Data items
....

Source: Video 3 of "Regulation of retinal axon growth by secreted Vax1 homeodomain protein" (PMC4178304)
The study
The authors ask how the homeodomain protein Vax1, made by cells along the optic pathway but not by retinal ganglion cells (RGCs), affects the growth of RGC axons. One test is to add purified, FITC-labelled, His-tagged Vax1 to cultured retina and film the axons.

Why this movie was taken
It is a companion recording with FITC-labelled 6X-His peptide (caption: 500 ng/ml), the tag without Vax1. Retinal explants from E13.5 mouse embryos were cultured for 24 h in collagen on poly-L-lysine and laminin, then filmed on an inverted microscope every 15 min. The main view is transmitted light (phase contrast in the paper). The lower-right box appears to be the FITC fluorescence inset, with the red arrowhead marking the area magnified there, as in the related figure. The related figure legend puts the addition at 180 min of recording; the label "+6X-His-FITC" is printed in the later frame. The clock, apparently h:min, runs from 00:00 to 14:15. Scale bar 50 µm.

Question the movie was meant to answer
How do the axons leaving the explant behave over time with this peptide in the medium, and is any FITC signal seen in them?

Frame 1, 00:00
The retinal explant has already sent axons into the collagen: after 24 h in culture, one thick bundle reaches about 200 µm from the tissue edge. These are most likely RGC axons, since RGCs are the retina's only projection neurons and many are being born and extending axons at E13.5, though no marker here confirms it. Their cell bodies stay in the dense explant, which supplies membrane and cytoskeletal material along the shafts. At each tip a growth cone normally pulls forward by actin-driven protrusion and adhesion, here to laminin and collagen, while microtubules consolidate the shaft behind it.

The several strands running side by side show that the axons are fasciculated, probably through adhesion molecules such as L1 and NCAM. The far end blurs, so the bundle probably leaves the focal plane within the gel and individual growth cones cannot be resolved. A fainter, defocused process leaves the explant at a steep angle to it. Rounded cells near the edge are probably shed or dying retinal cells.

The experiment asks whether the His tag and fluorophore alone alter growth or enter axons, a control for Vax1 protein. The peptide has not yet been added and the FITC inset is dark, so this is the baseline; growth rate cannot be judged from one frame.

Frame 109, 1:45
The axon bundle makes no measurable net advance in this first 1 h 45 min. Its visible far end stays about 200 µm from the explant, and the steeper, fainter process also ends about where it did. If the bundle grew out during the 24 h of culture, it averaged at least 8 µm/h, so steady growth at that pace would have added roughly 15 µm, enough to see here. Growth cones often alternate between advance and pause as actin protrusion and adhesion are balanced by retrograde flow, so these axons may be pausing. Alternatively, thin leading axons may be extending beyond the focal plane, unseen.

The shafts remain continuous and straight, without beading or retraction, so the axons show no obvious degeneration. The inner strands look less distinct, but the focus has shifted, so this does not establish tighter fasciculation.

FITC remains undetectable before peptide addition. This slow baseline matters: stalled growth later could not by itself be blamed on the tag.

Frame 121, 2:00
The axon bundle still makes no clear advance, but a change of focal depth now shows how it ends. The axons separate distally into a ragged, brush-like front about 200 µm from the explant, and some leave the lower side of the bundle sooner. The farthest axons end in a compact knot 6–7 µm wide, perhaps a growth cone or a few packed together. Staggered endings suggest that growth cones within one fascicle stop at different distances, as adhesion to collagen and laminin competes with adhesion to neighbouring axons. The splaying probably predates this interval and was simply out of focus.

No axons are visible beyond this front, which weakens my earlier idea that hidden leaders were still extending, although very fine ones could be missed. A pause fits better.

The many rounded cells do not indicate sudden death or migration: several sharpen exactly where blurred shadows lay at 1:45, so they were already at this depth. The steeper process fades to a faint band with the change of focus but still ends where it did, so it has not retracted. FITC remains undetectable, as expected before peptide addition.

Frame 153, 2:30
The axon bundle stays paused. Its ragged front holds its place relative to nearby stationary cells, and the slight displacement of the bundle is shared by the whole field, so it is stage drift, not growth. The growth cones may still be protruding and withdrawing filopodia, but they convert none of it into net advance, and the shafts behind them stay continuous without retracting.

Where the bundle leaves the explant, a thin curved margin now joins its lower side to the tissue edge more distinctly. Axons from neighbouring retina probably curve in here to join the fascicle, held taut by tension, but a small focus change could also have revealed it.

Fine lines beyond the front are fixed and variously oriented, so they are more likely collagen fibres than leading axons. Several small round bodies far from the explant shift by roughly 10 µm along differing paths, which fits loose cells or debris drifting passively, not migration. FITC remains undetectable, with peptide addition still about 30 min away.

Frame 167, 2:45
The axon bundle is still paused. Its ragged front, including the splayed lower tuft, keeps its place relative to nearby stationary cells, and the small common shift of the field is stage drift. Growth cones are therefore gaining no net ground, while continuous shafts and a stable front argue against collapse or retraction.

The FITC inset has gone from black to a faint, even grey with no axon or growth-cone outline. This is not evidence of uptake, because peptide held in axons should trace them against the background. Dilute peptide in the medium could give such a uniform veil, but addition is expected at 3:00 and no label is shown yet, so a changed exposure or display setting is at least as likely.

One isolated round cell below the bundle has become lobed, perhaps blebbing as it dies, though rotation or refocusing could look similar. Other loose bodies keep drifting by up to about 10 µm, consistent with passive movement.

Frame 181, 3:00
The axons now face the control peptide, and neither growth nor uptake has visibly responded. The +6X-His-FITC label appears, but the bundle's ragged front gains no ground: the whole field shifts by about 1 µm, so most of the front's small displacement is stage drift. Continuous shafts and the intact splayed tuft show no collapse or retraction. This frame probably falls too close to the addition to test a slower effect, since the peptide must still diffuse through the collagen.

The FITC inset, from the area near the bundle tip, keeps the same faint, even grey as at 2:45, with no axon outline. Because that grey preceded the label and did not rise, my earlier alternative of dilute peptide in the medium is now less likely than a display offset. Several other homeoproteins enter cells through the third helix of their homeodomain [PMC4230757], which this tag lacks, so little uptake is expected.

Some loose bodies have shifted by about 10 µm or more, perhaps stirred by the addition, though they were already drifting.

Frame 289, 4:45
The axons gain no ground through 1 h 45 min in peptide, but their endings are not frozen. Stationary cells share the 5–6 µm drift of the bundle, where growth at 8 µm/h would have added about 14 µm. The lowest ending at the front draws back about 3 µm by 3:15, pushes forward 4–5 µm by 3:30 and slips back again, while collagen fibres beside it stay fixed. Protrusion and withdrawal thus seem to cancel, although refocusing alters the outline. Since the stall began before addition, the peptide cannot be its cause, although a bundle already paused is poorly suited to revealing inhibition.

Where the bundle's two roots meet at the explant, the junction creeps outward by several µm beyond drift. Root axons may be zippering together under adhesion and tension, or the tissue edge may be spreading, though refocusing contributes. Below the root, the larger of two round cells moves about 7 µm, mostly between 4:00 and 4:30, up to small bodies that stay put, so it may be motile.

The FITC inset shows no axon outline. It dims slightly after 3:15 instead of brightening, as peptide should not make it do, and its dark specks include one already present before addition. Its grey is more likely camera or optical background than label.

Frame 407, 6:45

....

• _What you are asked to do_
With the line that has "The axon bundle stays" as the first and the line that has "Where the bundle leaves" as the last, repeat exactly that run of lines above and no more.

• _Answer to this task_
The axon bundle stays paused. Its ragged front holds its place relative to nearby stationary cells, and the slight displacement of the bundle is shared by the whole field, so it is stage drift, not growth. The growth cones may still be protruding and withdrawing filopodia, but they convert none of it into net advance, and the shafts behind them stay continuous without retracting.

Where the bundle leaves the explant, a thin curved margin now joins its lower side to the tissue edge more distinctly. Axons from neighbouring retina probably curve in here to join the fascicle, held taut by tension, but a small focus change could also have revealed it.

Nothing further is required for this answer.